Cutting borrowers’ balances
Last month, after months of being stalled, Bank of America and the four other largest American mortgage servicers settled for $25 billion in a civil suit between 49 states’ attorneys general and the federal government. According to the Wall Street Journal, Bank of America has struck a side deal to allow the bank to reduce penalties in exchange for larger cuts to borrowers’ mortgage balances.
Various agencies have been pushing for principal reductions as a means of propping up housing and reducing the high foreclosure rates. Bank of America will reportedly make bigger cuts than other banks to avoid up to $850 million in penalties, giving 200,000 homeowners the option to reduce the balances owed on their mortgages.
The Journal notes the side deal is unique to Bank of America, citing a senior administration official, noting that many of the reductions will be made on loans that were originated by Countrywide Financial and packaged into securities. Bank of America acquired Countrywide in 2008, along with their good and bad assets. The deal is unique because investors in the mortgage-backed securities may feel an impact as a result of Bank of America’s new side deal.

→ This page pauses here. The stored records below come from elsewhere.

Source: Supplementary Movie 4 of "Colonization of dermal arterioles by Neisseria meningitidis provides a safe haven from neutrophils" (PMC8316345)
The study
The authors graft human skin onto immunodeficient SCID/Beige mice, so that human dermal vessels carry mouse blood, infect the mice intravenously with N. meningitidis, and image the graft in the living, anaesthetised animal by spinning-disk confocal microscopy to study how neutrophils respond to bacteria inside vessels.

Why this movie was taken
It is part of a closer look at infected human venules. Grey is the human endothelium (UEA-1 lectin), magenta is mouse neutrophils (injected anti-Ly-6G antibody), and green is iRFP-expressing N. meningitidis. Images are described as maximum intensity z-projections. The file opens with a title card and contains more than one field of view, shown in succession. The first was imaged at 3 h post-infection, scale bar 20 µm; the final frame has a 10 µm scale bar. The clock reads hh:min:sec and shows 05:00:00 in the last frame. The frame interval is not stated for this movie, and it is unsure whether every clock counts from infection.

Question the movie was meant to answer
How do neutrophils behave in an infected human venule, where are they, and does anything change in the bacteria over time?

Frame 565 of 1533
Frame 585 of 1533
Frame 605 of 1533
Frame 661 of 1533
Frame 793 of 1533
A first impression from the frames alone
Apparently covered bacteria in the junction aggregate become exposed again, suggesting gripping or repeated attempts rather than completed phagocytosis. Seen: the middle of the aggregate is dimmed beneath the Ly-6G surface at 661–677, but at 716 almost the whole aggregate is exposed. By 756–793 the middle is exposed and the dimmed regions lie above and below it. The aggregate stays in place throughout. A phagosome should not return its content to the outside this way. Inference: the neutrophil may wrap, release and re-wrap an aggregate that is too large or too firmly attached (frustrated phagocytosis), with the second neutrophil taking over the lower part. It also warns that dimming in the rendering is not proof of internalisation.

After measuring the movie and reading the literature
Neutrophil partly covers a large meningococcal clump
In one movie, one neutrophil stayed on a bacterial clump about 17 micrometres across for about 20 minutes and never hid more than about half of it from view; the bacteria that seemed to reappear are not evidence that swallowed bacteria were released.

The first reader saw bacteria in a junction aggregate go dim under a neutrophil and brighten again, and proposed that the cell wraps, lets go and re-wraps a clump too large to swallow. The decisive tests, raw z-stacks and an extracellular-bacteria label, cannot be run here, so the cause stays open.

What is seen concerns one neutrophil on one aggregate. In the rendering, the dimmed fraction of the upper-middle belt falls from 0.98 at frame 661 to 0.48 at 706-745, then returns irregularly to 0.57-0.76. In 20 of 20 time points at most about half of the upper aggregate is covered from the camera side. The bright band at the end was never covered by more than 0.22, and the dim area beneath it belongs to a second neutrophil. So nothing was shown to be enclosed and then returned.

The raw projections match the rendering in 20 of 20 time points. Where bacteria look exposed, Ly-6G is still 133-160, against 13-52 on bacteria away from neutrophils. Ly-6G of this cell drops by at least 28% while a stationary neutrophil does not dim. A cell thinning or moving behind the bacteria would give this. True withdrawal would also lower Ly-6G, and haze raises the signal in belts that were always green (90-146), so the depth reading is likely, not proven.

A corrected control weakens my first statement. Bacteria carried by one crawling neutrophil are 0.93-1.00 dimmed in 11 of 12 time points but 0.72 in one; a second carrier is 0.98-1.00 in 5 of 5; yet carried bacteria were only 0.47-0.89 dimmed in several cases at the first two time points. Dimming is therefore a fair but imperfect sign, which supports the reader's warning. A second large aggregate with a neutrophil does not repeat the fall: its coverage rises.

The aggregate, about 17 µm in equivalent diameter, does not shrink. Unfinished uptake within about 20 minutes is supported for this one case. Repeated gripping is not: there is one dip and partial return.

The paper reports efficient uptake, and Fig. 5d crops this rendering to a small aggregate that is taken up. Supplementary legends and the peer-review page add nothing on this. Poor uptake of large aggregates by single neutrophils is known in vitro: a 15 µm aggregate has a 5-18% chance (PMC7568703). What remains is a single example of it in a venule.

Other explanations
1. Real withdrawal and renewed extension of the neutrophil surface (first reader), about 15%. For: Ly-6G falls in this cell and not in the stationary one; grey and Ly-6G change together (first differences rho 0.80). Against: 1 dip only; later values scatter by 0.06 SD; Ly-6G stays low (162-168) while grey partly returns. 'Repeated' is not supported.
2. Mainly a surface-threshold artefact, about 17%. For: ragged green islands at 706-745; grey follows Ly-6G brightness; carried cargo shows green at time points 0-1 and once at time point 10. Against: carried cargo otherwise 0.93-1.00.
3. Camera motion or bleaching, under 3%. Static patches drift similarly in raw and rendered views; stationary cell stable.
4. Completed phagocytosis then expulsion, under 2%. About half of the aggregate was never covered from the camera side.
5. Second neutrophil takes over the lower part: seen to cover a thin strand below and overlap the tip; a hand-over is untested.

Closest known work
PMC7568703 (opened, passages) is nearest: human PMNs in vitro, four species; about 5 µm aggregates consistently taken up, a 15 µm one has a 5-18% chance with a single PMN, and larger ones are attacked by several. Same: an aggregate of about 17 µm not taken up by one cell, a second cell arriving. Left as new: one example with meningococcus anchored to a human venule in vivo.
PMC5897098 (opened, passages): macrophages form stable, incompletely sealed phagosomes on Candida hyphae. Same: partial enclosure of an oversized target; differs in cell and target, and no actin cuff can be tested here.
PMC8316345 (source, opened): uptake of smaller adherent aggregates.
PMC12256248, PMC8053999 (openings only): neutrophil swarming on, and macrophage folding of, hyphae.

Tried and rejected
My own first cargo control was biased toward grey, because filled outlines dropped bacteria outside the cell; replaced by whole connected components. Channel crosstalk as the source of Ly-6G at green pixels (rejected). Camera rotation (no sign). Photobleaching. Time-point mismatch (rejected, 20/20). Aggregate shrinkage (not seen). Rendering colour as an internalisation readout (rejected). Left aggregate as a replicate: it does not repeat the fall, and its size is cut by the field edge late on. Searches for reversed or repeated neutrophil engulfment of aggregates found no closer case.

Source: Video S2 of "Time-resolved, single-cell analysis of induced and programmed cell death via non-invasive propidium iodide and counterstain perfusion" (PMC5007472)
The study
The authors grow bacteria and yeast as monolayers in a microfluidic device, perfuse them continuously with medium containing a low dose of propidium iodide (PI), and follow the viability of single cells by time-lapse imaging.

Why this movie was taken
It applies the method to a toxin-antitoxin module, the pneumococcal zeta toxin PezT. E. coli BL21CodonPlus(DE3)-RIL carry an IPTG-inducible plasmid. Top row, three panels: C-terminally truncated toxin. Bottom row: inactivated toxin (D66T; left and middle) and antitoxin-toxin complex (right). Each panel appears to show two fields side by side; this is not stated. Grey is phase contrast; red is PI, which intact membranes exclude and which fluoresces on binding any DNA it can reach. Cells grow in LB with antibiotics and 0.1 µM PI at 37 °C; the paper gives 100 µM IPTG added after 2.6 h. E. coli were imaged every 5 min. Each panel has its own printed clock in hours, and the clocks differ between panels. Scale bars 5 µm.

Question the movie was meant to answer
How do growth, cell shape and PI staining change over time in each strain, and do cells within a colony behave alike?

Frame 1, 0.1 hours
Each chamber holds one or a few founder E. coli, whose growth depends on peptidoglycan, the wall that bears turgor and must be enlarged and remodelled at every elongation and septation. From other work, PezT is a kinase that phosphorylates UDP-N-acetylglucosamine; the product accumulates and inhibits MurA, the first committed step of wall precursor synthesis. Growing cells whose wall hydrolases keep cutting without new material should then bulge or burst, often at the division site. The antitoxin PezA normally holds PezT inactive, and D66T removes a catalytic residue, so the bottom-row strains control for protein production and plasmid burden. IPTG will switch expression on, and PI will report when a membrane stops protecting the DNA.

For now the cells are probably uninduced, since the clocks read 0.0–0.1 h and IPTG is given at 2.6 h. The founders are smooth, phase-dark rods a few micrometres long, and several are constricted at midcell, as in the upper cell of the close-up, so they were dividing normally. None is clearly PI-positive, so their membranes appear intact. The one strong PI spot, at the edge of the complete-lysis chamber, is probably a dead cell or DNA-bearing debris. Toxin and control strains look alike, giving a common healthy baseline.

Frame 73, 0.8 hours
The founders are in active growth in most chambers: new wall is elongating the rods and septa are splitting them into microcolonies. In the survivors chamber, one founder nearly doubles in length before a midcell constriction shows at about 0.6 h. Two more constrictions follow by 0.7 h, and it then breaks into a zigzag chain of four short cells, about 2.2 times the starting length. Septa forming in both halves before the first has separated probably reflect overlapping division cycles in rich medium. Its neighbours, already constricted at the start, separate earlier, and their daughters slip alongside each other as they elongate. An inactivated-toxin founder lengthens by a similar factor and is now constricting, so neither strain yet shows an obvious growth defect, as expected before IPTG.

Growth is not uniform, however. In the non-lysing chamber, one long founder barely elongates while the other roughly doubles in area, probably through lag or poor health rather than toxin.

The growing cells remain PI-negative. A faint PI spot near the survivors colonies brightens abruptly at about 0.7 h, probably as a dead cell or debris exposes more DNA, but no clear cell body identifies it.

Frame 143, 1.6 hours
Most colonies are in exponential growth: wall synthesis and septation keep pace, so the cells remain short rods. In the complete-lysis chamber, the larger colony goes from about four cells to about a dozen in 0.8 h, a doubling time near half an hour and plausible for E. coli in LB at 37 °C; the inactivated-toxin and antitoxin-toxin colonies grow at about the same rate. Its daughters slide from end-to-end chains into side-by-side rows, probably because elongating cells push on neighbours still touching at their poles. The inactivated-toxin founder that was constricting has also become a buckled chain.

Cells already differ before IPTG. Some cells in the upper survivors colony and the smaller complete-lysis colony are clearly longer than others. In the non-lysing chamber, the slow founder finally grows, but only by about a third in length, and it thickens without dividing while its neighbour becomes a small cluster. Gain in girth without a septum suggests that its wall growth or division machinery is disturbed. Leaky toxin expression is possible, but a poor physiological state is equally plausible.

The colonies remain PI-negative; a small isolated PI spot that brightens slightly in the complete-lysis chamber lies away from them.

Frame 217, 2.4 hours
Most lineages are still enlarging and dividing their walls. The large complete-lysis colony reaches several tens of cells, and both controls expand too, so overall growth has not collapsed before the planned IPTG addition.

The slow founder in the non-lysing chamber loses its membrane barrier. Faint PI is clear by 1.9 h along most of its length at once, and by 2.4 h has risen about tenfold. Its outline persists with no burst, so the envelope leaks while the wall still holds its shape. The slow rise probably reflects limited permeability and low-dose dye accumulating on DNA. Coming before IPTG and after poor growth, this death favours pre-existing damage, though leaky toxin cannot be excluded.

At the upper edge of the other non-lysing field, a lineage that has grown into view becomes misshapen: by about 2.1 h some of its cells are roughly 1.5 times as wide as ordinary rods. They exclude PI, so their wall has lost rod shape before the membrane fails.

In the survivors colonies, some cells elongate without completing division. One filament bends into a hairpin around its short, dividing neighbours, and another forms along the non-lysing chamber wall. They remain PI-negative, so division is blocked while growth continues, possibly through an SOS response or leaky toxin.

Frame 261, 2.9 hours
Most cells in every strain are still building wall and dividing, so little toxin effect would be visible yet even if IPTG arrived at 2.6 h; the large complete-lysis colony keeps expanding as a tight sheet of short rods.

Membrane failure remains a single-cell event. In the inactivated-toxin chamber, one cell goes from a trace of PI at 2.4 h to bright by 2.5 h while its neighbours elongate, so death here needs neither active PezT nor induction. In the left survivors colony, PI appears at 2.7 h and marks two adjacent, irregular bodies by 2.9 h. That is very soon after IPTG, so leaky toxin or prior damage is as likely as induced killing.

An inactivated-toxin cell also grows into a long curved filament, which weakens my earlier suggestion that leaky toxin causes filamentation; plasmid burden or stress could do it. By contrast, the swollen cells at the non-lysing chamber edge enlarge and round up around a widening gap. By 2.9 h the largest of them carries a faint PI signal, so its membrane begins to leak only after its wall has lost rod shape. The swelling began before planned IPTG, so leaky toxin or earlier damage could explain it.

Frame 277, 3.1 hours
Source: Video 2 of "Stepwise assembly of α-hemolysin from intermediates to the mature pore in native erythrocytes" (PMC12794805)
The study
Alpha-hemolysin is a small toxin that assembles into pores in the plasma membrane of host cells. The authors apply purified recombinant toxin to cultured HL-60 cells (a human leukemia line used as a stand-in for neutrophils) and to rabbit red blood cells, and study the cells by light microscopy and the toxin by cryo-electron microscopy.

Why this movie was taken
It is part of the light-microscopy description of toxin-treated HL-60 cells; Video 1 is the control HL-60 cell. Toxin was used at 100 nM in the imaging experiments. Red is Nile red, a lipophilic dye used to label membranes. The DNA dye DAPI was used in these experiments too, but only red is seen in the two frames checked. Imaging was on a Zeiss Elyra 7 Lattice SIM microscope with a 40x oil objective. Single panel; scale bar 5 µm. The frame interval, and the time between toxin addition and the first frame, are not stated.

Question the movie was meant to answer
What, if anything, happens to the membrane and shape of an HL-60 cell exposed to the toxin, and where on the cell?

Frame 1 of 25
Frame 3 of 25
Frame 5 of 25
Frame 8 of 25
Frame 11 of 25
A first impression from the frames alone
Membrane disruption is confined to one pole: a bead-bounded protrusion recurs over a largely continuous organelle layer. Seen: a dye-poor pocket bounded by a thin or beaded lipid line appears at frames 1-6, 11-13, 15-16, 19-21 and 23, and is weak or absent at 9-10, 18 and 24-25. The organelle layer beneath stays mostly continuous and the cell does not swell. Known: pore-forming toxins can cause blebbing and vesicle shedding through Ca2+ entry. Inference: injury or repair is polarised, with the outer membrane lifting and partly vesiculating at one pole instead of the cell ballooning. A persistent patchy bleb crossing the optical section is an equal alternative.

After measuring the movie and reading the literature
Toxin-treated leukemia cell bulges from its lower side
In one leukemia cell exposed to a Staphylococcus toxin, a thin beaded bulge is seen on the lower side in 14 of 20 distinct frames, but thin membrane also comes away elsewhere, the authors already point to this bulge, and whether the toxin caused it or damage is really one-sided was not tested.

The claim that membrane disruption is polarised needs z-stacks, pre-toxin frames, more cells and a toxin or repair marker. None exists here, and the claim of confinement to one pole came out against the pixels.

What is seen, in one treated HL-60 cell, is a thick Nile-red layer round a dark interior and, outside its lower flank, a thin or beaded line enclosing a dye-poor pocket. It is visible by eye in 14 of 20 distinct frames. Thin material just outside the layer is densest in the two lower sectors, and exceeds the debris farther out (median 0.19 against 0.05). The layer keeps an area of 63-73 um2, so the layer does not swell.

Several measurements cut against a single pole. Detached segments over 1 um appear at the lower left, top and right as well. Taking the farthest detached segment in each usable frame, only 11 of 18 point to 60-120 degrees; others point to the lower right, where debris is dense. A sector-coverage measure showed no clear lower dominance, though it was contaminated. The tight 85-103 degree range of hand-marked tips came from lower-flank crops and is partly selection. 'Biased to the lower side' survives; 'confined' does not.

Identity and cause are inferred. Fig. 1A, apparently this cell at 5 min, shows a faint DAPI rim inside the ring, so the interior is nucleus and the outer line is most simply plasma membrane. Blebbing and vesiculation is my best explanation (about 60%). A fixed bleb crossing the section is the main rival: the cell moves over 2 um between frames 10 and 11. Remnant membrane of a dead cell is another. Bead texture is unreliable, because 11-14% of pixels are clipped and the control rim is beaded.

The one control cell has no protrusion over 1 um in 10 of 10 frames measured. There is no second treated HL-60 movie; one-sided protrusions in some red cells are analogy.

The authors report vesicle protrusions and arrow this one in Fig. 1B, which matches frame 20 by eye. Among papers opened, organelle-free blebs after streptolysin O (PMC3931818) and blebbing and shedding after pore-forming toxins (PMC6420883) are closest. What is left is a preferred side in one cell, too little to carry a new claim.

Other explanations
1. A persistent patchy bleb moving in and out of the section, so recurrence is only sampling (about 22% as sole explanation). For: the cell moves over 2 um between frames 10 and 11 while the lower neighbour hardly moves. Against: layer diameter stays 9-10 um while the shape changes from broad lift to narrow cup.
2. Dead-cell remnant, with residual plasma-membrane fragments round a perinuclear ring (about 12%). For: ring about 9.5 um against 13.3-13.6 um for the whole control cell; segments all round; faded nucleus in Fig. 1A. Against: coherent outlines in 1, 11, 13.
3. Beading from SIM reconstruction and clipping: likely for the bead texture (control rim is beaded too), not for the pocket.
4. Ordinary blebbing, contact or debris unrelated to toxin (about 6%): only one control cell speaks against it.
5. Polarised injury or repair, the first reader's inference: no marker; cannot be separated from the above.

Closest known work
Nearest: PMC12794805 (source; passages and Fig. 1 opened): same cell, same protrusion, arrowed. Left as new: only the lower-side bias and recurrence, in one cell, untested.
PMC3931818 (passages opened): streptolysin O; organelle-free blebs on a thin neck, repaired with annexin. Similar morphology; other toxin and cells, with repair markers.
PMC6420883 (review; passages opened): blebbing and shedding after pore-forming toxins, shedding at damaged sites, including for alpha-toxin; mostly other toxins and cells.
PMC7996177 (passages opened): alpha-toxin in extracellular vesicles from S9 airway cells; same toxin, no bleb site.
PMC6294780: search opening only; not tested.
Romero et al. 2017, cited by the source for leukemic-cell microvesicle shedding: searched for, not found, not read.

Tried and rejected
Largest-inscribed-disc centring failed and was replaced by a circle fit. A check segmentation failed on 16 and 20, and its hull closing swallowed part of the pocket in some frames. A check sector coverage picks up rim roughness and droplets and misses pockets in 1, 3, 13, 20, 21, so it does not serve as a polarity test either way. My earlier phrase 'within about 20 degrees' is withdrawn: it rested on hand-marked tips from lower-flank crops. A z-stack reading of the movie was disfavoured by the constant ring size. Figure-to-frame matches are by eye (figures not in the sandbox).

Massive principal reductions
According to Reuters, qualified borrowers are expected to receive principal reductions averaging over $100,000, citing a Bank of America spokesperson. Those receiving the reductions will see their mortgage balance cut to their home’s current market value, as opposed to the other banks in the settlement that cannot cut principal by over 120 percent of the home’s value.
Bank of America will pay nearly $11 billion of the $25 billion mortgage settlement, having the most liability after the real estate crash, particularly through their Countrywide acquisition.
Bank of America, Ally Financial, JPMorgan Chase, Citigroup and Wells Fargo have settled civilly, but all remain vulnerable to criminal charges which are being pursued by a task force recently formed by the Obama administration.